安好躺在床上辗转反侧睡不着,一想起在会所里发生的事情就忍不住心惊肉跳。折腾了好久,终于忍不住摸到床头柜上的手机,翻出梁洛的号码拨了过去。
她现在强烈需要倾诉,不吐不快。
“想我了?”梁洛飞快的接了电话,果然是夜猫子,“我在敷面膜,女人一旦过了25岁,老起来特别快,我要好好爱惜自己,千万别成了豆腐渣没人要。”
“唉……”安好长叹一声,话有很多,却不晓得从哪里开头。
“这么低落,接下来,是不是又要跟我谈人生,谈生活,谈事是无常,姐姐,我没空听你伤春悲秋。”梁洛毫不留情的点醒她,不给她一点吐槽的机会。
“梁洛,你真不合格。”安好忍不住埋怨,她心里难过,憋的慌。还没开始求安慰求自愈就被拒之门外了。
“其实,你就是太空虚寂寞了才会这样,好好,要不,谈场恋爱吧。”梁洛语速放缓,生怕刺激到这个爱情的逃兵,“我这边有个远方表哥,海龟,跟几个朋友开了家律师事务所,条件都还说得过去,你要不要见一见?”
“拜托,人家是金龟,怎么可能看上我。”安好直摇头,爱情这东西真不是什么好货,她就经历了那么一次,便原气大伤,到现在都还没缓过劲来。
或许,她这种人就是书上说的,一辈子只能爱一次的那种人,说实话,她对爱情真的不抱任何希望了。真的到了不得不嫁的年龄,就找个差不多的人,平平淡淡过一生吧。
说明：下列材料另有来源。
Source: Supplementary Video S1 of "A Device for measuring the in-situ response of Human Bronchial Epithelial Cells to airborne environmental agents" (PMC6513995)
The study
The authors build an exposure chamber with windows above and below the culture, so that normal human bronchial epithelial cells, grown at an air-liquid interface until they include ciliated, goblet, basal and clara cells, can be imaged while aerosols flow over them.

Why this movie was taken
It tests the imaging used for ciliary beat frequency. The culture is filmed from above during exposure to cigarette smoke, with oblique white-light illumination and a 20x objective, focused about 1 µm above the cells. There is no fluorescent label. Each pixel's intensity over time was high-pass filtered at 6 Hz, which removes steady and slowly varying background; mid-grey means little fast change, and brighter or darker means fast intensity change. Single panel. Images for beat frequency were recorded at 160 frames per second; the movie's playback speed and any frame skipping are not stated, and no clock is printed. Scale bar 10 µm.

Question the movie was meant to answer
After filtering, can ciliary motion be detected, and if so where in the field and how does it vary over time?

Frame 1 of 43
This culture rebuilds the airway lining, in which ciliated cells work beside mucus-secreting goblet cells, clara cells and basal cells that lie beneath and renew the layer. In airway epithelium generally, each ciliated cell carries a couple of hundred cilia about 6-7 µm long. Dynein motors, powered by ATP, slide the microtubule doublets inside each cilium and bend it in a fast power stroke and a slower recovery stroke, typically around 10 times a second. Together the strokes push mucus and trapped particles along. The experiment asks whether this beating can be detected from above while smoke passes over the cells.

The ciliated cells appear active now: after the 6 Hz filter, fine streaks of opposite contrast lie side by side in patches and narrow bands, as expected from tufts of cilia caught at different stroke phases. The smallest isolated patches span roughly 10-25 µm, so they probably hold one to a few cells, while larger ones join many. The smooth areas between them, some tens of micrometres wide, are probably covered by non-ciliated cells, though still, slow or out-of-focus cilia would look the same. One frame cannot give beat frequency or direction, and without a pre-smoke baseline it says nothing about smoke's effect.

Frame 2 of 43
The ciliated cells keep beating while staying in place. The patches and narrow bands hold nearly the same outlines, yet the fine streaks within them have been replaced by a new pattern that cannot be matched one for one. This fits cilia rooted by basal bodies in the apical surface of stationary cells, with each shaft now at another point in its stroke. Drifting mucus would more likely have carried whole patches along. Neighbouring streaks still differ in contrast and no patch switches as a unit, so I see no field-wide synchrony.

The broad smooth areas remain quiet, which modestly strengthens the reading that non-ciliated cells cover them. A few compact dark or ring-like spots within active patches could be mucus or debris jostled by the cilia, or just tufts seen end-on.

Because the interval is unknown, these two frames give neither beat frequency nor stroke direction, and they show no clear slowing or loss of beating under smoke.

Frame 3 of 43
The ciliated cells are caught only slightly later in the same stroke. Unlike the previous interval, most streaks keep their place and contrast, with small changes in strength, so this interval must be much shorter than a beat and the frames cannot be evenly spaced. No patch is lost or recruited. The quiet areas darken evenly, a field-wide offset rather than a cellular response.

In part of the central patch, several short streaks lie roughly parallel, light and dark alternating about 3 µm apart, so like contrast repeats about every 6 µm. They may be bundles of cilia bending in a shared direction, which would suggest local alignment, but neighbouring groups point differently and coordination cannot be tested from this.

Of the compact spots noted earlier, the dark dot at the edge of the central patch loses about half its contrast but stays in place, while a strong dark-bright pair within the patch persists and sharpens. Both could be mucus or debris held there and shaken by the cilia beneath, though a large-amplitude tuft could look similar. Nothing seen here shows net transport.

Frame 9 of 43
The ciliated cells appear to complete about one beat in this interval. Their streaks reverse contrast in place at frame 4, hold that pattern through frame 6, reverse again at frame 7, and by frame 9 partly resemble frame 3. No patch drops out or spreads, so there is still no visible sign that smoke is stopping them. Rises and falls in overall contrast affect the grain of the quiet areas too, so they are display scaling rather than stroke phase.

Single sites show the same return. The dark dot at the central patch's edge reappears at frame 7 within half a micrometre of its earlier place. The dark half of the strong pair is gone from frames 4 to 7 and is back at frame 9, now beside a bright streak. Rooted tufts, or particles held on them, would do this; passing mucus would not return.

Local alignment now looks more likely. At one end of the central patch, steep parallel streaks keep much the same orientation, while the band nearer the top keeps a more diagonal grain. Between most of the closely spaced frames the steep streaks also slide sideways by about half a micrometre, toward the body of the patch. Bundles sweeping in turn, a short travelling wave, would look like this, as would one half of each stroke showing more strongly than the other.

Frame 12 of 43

“唉……你还是没走出来。好好,忘记一个人就这么难吗?”梁洛心情也跟着沉重起来,安好跟齐楚舸的爱情,从始至终一点一滴她都是看在眼里的,男才女貌,那么好的两个人,她一度以为,他们真的可以天长地久的。哪想,变数来的太快,临近毕业,说分手就分手,一个留校一个出国,咫尺天涯。
“我没刻意去忘,是什么样就什么样吧。”安好如实相告,最单纯青涩的爱情,哪里是忘得了的,只能让它沉淀下去,不去想不去碰,就不会难过不会痛。
“要不,你去找齐楚舸吧。好好,怕你难受我没有告诉你,前几天,我在步行街的地下铁,看到他了。”读书的时候,大家手头都不太宽欲,相约逛街就是压马路,看得多买的少,地下铁是家饮品店,逛累了她们就会在那里歇歇脚。安好爱吃那里的红豆冰沙,她爱喝那里的香芋奶茶,聂冰偶尔也跟她们一起,她不点别的就点有本小资的拿铁。再后来,齐楚舸加了进来,他只点柠檬水,别的什么也不要却会记得帮她们买单。
“他,怎么样?”安好想了想,下了决心一般开口问。
“一杯柠檬水,一碗红豆冰沙,他就呆呆的坐在店里,走神。”梁洛心底一酸,任谁都知道他想什么想的走神。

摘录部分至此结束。